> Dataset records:

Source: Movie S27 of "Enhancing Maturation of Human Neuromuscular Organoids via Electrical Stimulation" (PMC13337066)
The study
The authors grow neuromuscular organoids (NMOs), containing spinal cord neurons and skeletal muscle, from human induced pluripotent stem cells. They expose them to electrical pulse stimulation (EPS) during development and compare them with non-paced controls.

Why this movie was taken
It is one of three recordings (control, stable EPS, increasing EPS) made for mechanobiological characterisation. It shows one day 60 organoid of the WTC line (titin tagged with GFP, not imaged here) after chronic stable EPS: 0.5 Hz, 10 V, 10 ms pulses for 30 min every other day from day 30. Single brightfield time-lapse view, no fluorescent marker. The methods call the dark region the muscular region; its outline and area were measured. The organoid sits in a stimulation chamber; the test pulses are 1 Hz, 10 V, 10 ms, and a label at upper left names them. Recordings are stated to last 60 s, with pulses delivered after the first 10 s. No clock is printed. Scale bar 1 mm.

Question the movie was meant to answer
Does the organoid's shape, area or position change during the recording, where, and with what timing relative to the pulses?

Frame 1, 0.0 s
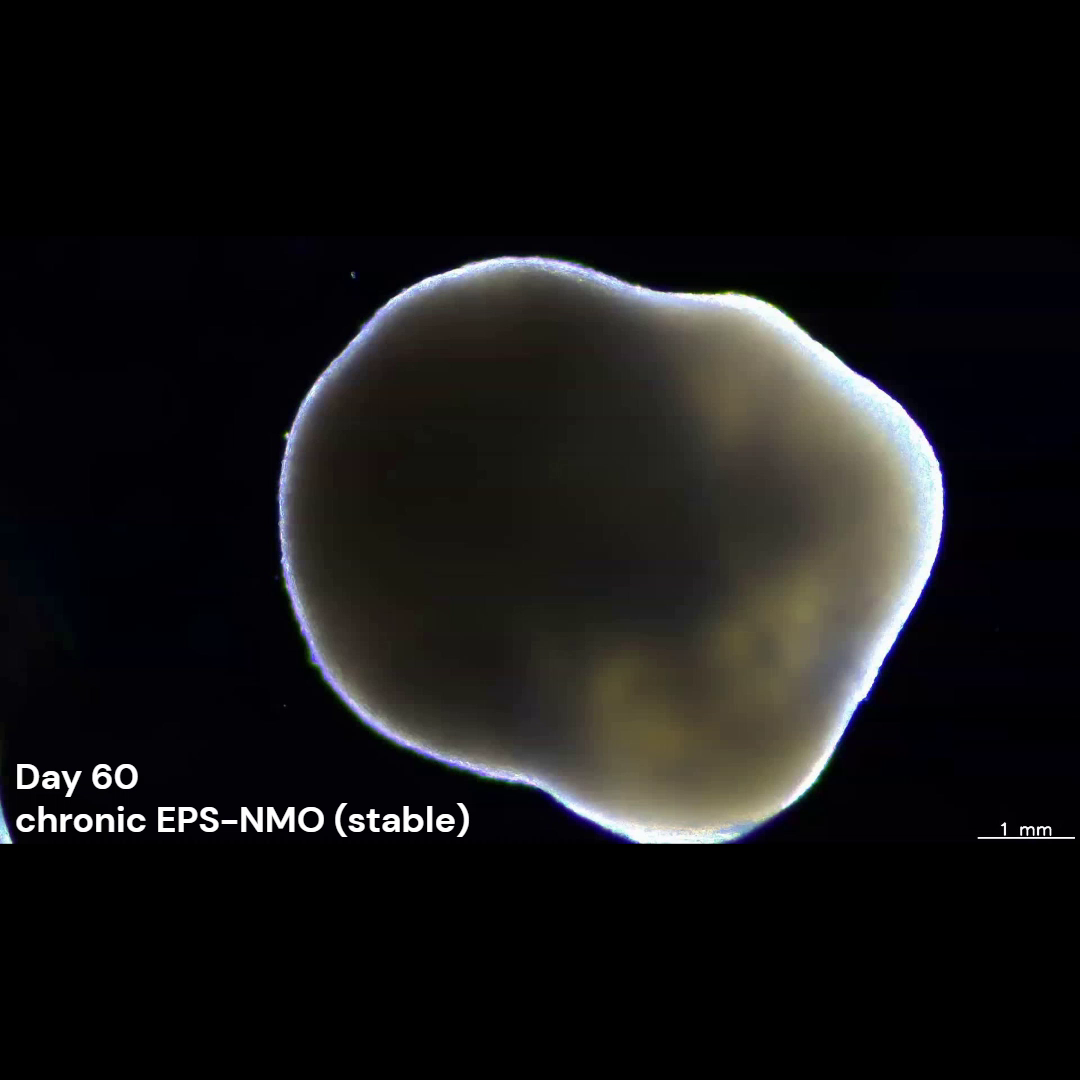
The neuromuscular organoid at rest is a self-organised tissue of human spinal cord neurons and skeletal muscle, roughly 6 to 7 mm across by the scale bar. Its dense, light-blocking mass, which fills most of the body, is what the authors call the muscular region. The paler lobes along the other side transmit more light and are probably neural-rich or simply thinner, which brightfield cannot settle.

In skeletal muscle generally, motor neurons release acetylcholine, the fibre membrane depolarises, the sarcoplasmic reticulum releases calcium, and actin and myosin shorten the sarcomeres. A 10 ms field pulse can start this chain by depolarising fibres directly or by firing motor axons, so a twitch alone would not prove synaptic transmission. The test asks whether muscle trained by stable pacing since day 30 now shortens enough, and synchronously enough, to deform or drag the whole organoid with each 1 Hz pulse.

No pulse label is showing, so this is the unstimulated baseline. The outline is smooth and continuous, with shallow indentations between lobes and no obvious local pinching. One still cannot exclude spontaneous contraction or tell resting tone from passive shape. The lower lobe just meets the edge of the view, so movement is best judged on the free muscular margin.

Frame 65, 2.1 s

> Exercise:
Set the records down again precisely, skipping every image.

> Task solution:
Source: Movie S27 of "Enhancing Maturation of Human Neuromuscular Organoids via Electrical Stimulation" (PMC13337066)
The study
The authors grow neuromuscular organoids (NMOs), containing spinal cord neurons and skeletal muscle, from human induced pluripotent stem cells. They expose them to electrical pulse stimulation (EPS) during development and compare them with non-paced controls.

Why this movie was taken
It is one of three recordings (control, stable EPS, increasing EPS) made for mechanobiological characterisation. It shows one day 60 organoid of the WTC line (titin tagged with GFP, not imaged here) after chronic stable EPS: 0.5 Hz, 10 V, 10 ms pulses for 30 min every other day from day 30. Single brightfield time-lapse view, no fluorescent marker. The methods call the dark region the muscular region; its outline and area were measured. The organoid sits in a stimulation chamber; the test pulses are 1 Hz, 10 V, 10 ms, and a label at upper left names them. Recordings are stated to last 60 s, with pulses delivered after the first 10 s. No clock is printed. Scale bar 1 mm.

Question the movie was meant to answer
Does the organoid's shape, area or position change during the recording, where, and with what timing relative to the pulses?

Frame 1, 0.0 s
The neuromuscular organoid at rest is a self-organised tissue of human spinal cord neurons and skeletal muscle, roughly 6 to 7 mm across by the scale bar. Its dense, light-blocking mass, which fills most of the body, is what the authors call the muscular region. The paler lobes along the other side transmit more light and are probably neural-rich or simply thinner, which brightfield cannot settle.

In skeletal muscle generally, motor neurons release acetylcholine, the fibre membrane depolarises, the sarcoplasmic reticulum releases calcium, and actin and myosin shorten the sarcomeres. A 10 ms field pulse can start this chain by depolarising fibres directly or by firing motor axons, so a twitch alone would not prove synaptic transmission. The test asks whether muscle trained by stable pacing since day 30 now shortens enough, and synchronously enough, to deform or drag the whole organoid with each 1 Hz pulse.

No pulse label is showing, so this is the unstimulated baseline. The outline is smooth and continuous, with shallow indentations between lobes and no obvious local pinching. One still cannot exclude spontaneous contraction or tell resting tone from passive shape. The lower lobe just meets the edge of the view, so movement is best judged on the free muscular margin.

Frame 65, 2.1 s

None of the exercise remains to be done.